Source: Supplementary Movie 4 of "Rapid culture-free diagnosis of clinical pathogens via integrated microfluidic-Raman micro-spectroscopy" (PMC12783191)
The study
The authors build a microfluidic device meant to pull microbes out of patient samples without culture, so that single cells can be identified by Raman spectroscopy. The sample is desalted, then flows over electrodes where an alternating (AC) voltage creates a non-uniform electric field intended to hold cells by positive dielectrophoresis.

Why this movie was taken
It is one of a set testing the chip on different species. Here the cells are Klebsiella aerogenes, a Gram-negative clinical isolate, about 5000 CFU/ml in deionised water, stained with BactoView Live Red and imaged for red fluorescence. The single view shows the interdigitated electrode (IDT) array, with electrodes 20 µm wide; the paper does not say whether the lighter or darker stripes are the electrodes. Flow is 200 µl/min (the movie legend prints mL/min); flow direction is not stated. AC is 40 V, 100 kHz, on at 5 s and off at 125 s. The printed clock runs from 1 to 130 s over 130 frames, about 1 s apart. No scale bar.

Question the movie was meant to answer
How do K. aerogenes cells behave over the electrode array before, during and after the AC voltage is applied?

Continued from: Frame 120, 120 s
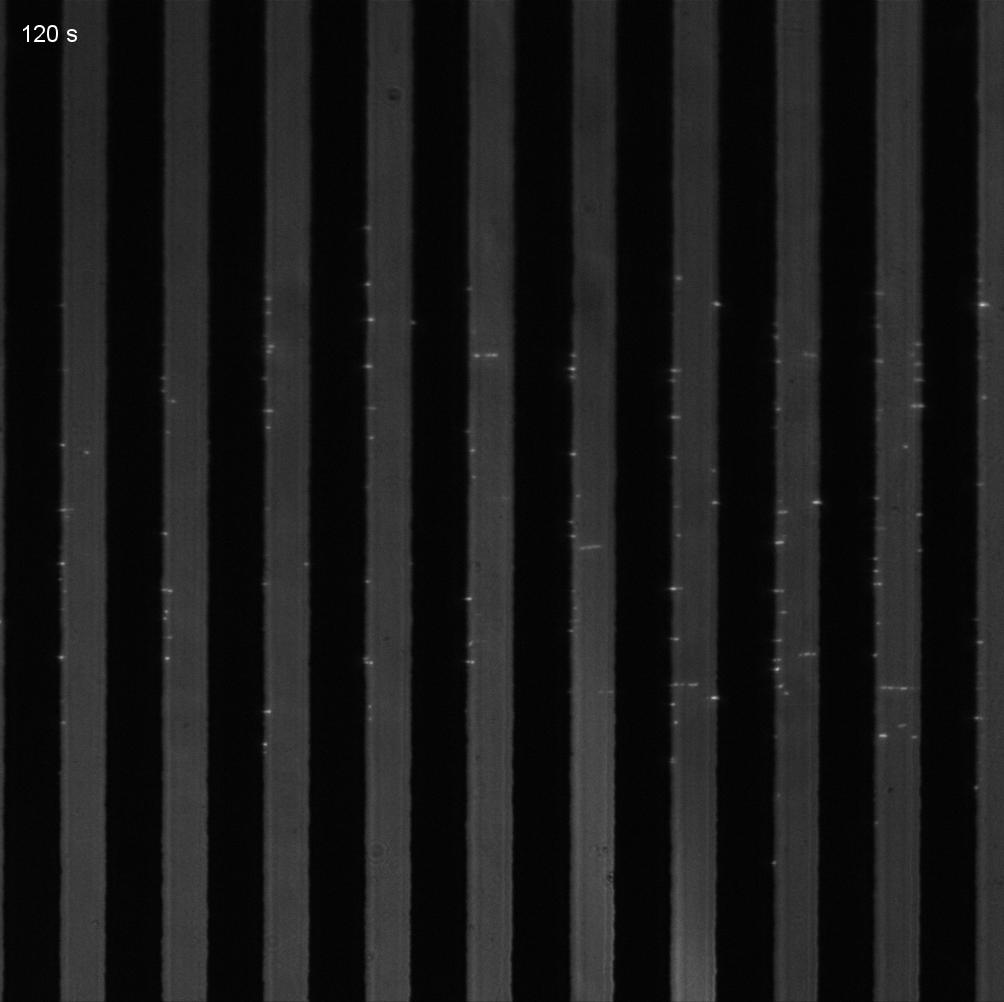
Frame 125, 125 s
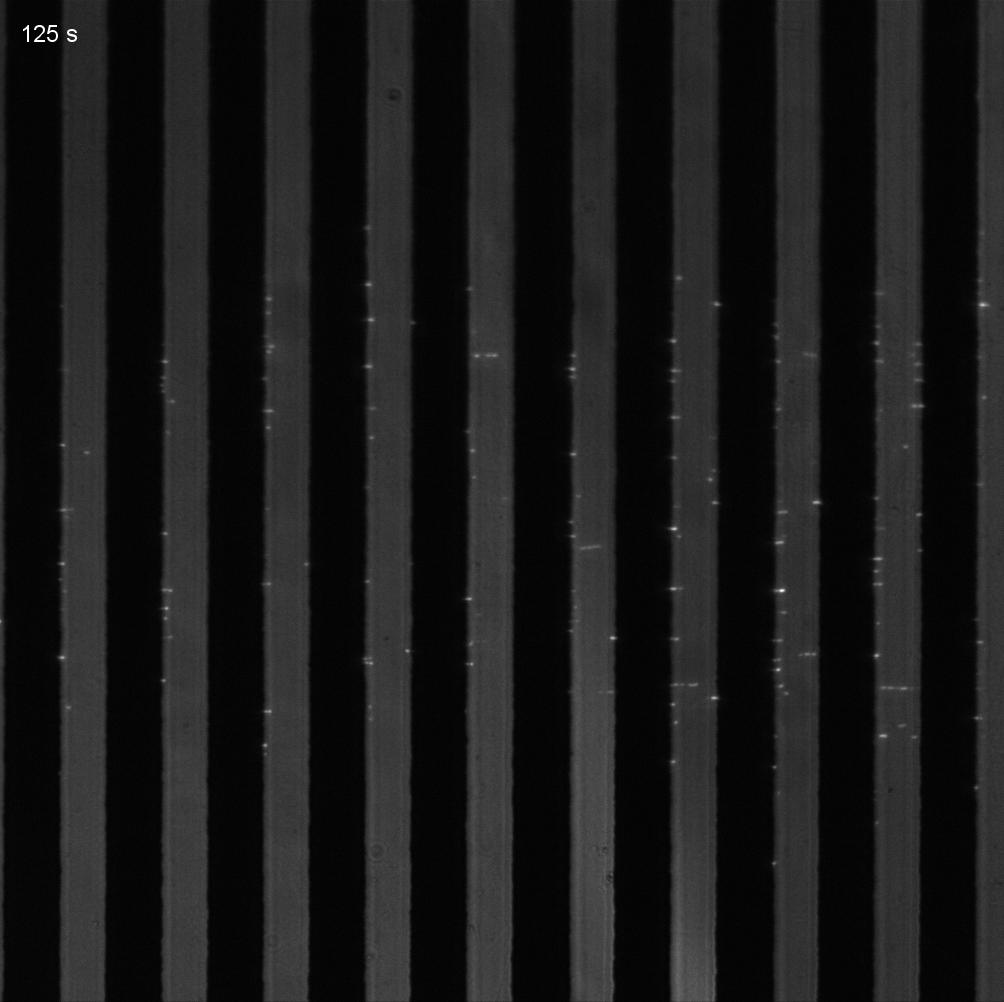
The AC field is still catching *K. aerogenes* right up to its scheduled switch-off, and new capture outpaces loss. A bright cell stops on an upstream favoured border by 123 s, and other bodies appear along favoured borders. At 125 s one held body on an upstream stripe suddenly brightens about threefold, probably because another cell joins it. Total numbers rise from about 160 to roughly 175, somewhat faster than before, so the array as a whole shows no sign of being full.

Sparse borders on three stripes also gain cells between 122 and 124 s, and these are still there at 125 s. A few favoured-border cells seem to shift several micrometres along their stripes, again suggesting weaker restraint in that direction.

No collective release is visible yet. The rows and the upstream sparse-border cluster remain, so this frame is probably the last with the field acting, or too early for drag to have cleared the cells. It gives the baseline for separating field trapping from adhesion.

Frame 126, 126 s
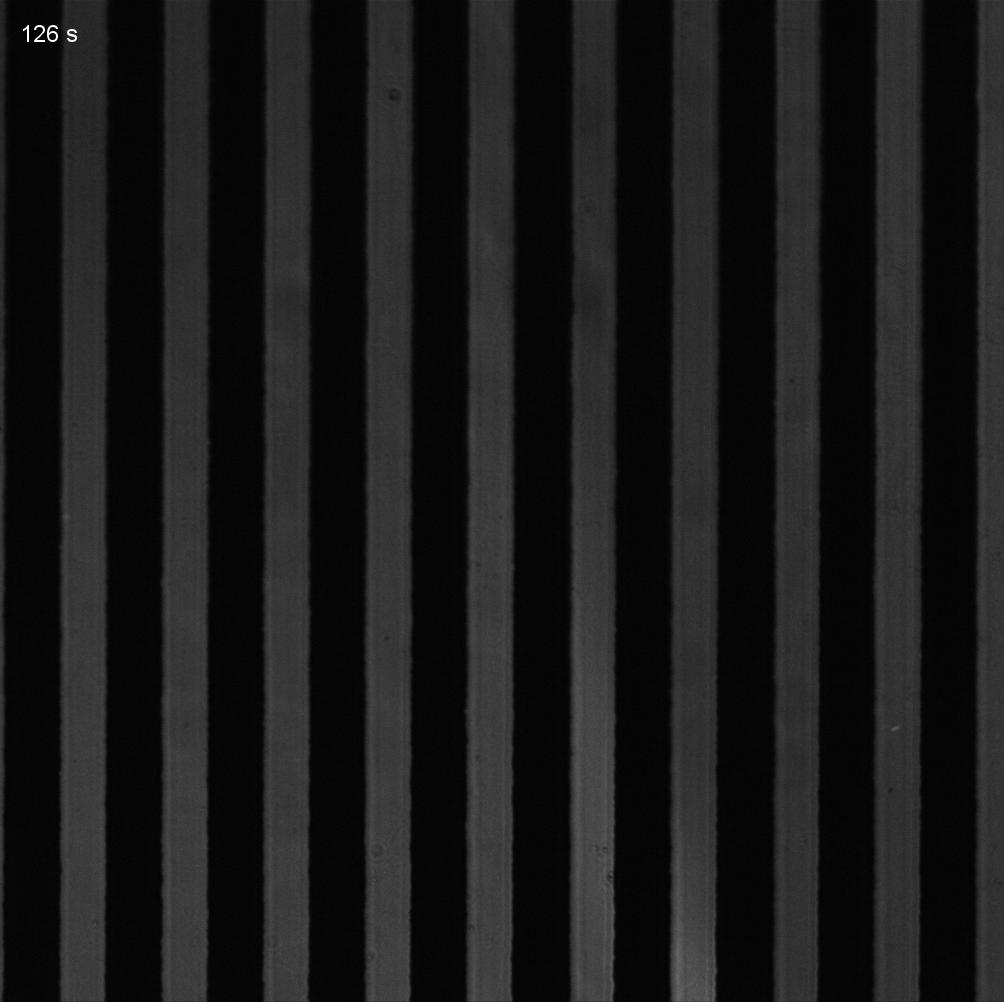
Nearly all the captured *K. aerogenes* lose their hold together: of roughly 175 bodies at 125 s, only one distinct body remains a second later. This simultaneous loss at the scheduled switch-off, with background brightness almost unchanged, points to field removal rather than bleaching or gradual detachment. Without the field, the cells' induced dipoles should collapse almost at once, leaving drag to sweep them away. Departing cells are not resolved, probably because they move too fast or have already left view.

The upstream sparse-border cluster and the rows vanish too, so the field, not lasting adhesion, held them. That also corrects my suggestion that bodies stalled on stripe faces were adhering: nearly all of those go as well.

The exception, lying on an upstream stripe's face since about 102 s, shifts about 3 µm toward the favoured border, the proposed downstream direction, and tilts farther from the field axis. Both fit a lightly stuck body that was dragged and no longer aligned by the field. A faint point elsewhere may be the one present at the start. Release says nothing about viability.

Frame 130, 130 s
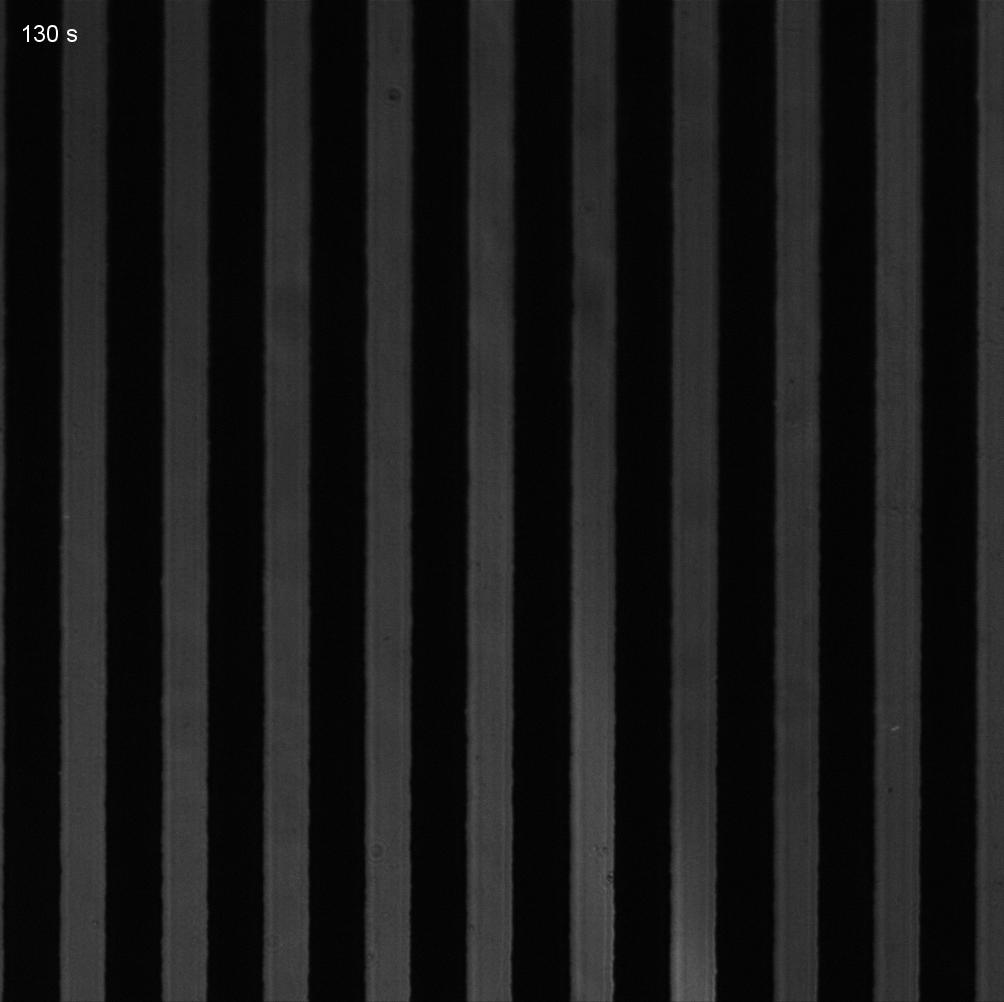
Without the field, the array holds almost no *K. aerogenes*: no distinct new cell settles on any border or stripe face through 130 s. While the AC was on, the array gained about 1.4 bodies per second on average, so five or six would have been expected here if capture had continued. If flow and cell supply are unchanged, passing cells now lack the dielectrophoretic pull that stopped them. This strengthens the brief pre-voltage control, though the interval is short and cells in transit remain unresolved.

The single body left after release stays in place on its upstream stripe for these 4 s and keeps its new tilt. It shifted once as the field collapsed and is now probably held by surface adhesion. With only about one in 175 bodies retained, capture was almost fully reversible in this view. Capture efficiency and the released cells' viability remain unknown.

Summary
*Klebsiella aerogenes* cells carry mobile ions in and around a thin insulating membrane, so in deionised water they are probably more polarisable than the medium. An AC field should then pull them toward the steepest gradients at electrode edges. At 1 s, without voltage, the array holds no distinct cell apart from one faint point.

After switch-on at 5 s, cells stop mostly singly along stripe borders, from about 14 at 18 s to 70 at 52 s, 120 at 86 s and 175 at 125 s, a nearly steady 1.4 per second. They favour one border of each lighter stripe, probably the downstream one. Most stay, but some slip off and are recaptured on the next edge, nearly always in the same direction, suggesting that drag competes with the field. Much of this exchange comes in bursts, the largest at 108 to 109 s. From about 61 s, rows lengthen across stripes, probably as dipoles attract.

By 126 s nearly all have gone together. One body remains through 130 s, and no new cell settles.

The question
Before the voltage, cells do not accumulate; during it, they collect at stripe borders, with local exchange and row formation; after it, nearly all leave within about 1 s. The movie answers this clearly for captured cells. The frames at 1, 52, 86 and 125 s show loading, and those at 125, 126 and 130 s show release. Timing, edge position and reversibility strongly support positive dielectrophoresis over lasting adhesion.

It answers only partly for passing cells. Transit is unresolved, the voltage-free controls last only seconds, and capture efficiency, species identity and viability are not measured; flow direction is inferred from handoffs. The total does not saturate, but the two favoured borders farthest upstream level off near 30 bodies after about 69 s while downstream ones keep filling.

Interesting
Weakly held cells on separate stripes let go in the same second (18 to 19, 61, 73 to 74 and 108 to 109 s). The shared timing is clear; the cause, perhaps unsteady flow or a lapse in voltage, is a guess. A larger burst occurs near 99 to 100 s in the companion *K. pneumoniae* movie. Recording pump pressure and electrode voltage alongside would separate these.

Cells form rows across stripes (86 and 125 s), possibly end-to-end chains of polarised rods that could complicate single-cell Raman. Modelling predicts that a chain of spheres is stable parallel to the field (PMC6187656). I am fairly confident of the rows, less of the mechanism. Higher magnification, varied cell density and dispersal on switch-off would test it.

Holding differs between cells: some sparse-border cells slip away within seconds, while several in an upstream cluster last over 60 s, one nearly 100 s, until switch-off. Membrane integrity, envelope charge, size or local field could explain this. Stepping voltage down at fixed flow, with viability dye and beads as control, would separate them.

One body in about 175 remains after release, perhaps an unusually adhesive cell or debris. One example gives low confidence; repeated cycles, passivated surfaces and Raman of retained bodies would help.

=-=-=

In the copy, include every line of the entries above exactly and none of the pictures.

● WORKED SOLUTION
Source: Supplementary Movie 4 of "Rapid culture-free diagnosis of clinical pathogens via integrated microfluidic-Raman micro-spectroscopy" (PMC12783191)
The study
The authors build a microfluidic device meant to pull microbes out of patient samples without culture, so that single cells can be identified by Raman spectroscopy. The sample is desalted, then flows over electrodes where an alternating (AC) voltage creates a non-uniform electric field intended to hold cells by positive dielectrophoresis.

Why this movie was taken
It is one of a set testing the chip on different species. Here the cells are Klebsiella aerogenes, a Gram-negative clinical isolate, about 5000 CFU/ml in deionised water, stained with BactoView Live Red and imaged for red fluorescence. The single view shows the interdigitated electrode (IDT) array, with electrodes 20 µm wide; the paper does not say whether the lighter or darker stripes are the electrodes. Flow is 200 µl/min (the movie legend prints mL/min); flow direction is not stated. AC is 40 V, 100 kHz, on at 5 s and off at 125 s. The printed clock runs from 1 to 130 s over 130 frames, about 1 s apart. No scale bar.

Question the movie was meant to answer
How do K. aerogenes cells behave over the electrode array before, during and after the AC voltage is applied?

Continued from: Frame 120, 120 s
Frame 125, 125 s
The AC field is still catching *K. aerogenes* right up to its scheduled switch-off, and new capture outpaces loss. A bright cell stops on an upstream favoured border by 123 s, and other bodies appear along favoured borders. At 125 s one held body on an upstream stripe suddenly brightens about threefold, probably because another cell joins it. Total numbers rise from about 160 to roughly 175, somewhat faster than before, so the array as a whole shows no sign of being full.

Sparse borders on three stripes also gain cells between 122 and 124 s, and these are still there at 125 s. A few favoured-border cells seem to shift several micrometres along their stripes, again suggesting weaker restraint in that direction.

No collective release is visible yet. The rows and the upstream sparse-border cluster remain, so this frame is probably the last with the field acting, or too early for drag to have cleared the cells. It gives the baseline for separating field trapping from adhesion.

Frame 126, 126 s
Nearly all the captured *K. aerogenes* lose their hold together: of roughly 175 bodies at 125 s, only one distinct body remains a second later. This simultaneous loss at the scheduled switch-off, with background brightness almost unchanged, points to field removal rather than bleaching or gradual detachment. Without the field, the cells' induced dipoles should collapse almost at once, leaving drag to sweep them away. Departing cells are not resolved, probably because they move too fast or have already left view.

The upstream sparse-border cluster and the rows vanish too, so the field, not lasting adhesion, held them. That also corrects my suggestion that bodies stalled on stripe faces were adhering: nearly all of those go as well.

The exception, lying on an upstream stripe's face since about 102 s, shifts about 3 µm toward the favoured border, the proposed downstream direction, and tilts farther from the field axis. Both fit a lightly stuck body that was dragged and no longer aligned by the field. A faint point elsewhere may be the one present at the start. Release says nothing about viability.

Frame 130, 130 s
Without the field, the array holds almost no *K. aerogenes*: no distinct new cell settles on any border or stripe face through 130 s. While the AC was on, the array gained about 1.4 bodies per second on average, so five or six would have been expected here if capture had continued. If flow and cell supply are unchanged, passing cells now lack the dielectrophoretic pull that stopped them. This strengthens the brief pre-voltage control, though the interval is short and cells in transit remain unresolved.

The single body left after release stays in place on its upstream stripe for these 4 s and keeps its new tilt. It shifted once as the field collapsed and is now probably held by surface adhesion. With only about one in 175 bodies retained, capture was almost fully reversible in this view. Capture efficiency and the released cells' viability remain unknown.

Summary
*Klebsiella aerogenes* cells carry mobile ions in and around a thin insulating membrane, so in deionised water they are probably more polarisable than the medium. An AC field should then pull them toward the steepest gradients at electrode edges. At 1 s, without voltage, the array holds no distinct cell apart from one faint point.

After switch-on at 5 s, cells stop mostly singly along stripe borders, from about 14 at 18 s to 70 at 52 s, 120 at 86 s and 175 at 125 s, a nearly steady 1.4 per second. They favour one border of each lighter stripe, probably the downstream one. Most stay, but some slip off and are recaptured on the next edge, nearly always in the same direction, suggesting that drag competes with the field. Much of this exchange comes in bursts, the largest at 108 to 109 s. From about 61 s, rows lengthen across stripes, probably as dipoles attract.

By 126 s nearly all have gone together. One body remains through 130 s, and no new cell settles.

The question
Before the voltage, cells do not accumulate; during it, they collect at stripe borders, with local exchange and row formation; after it, nearly all leave within about 1 s. The movie answers this clearly for captured cells. The frames at 1, 52, 86 and 125 s show loading, and those at 125, 126 and 130 s show release. Timing, edge position and reversibility strongly support positive dielectrophoresis over lasting adhesion.

It answers only partly for passing cells. Transit is unresolved, the voltage-free controls last only seconds, and capture efficiency, species identity and viability are not measured; flow direction is inferred from handoffs. The total does not saturate, but the two favoured borders farthest upstream level off near 30 bodies after about 69 s while downstream ones keep filling.

Interesting
Weakly held cells on separate stripes let go in the same second (18 to 19, 61, 73 to 74 and 108 to 109 s). The shared timing is clear; the cause, perhaps unsteady flow or a lapse in voltage, is a guess. A larger burst occurs near 99 to 100 s in the companion *K. pneumoniae* movie. Recording pump pressure and electrode voltage alongside would separate these.

Cells form rows across stripes (86 and 125 s), possibly end-to-end chains of polarised rods that could complicate single-cell Raman. Modelling predicts that a chain of spheres is stable parallel to the field (PMC6187656). I am fairly confident of the rows, less of the mechanism. Higher magnification, varied cell density and dispersal on switch-off would test it.

Holding differs between cells: some sparse-border cells slip away within seconds, while several in an upstream cluster last over 60 s, one nearly 100 s, until switch-off. Membrane integrity, envelope charge, size or local field could explain this. Stepping voltage down at fixed flow, with viability dye and beads as control, would separate them.

One body in about 175 remains after release, perhaps an unusually adhesive cell or debris. One example gives low confidence; repeated cycles, passivated surfaces and Raman of retained bodies would help.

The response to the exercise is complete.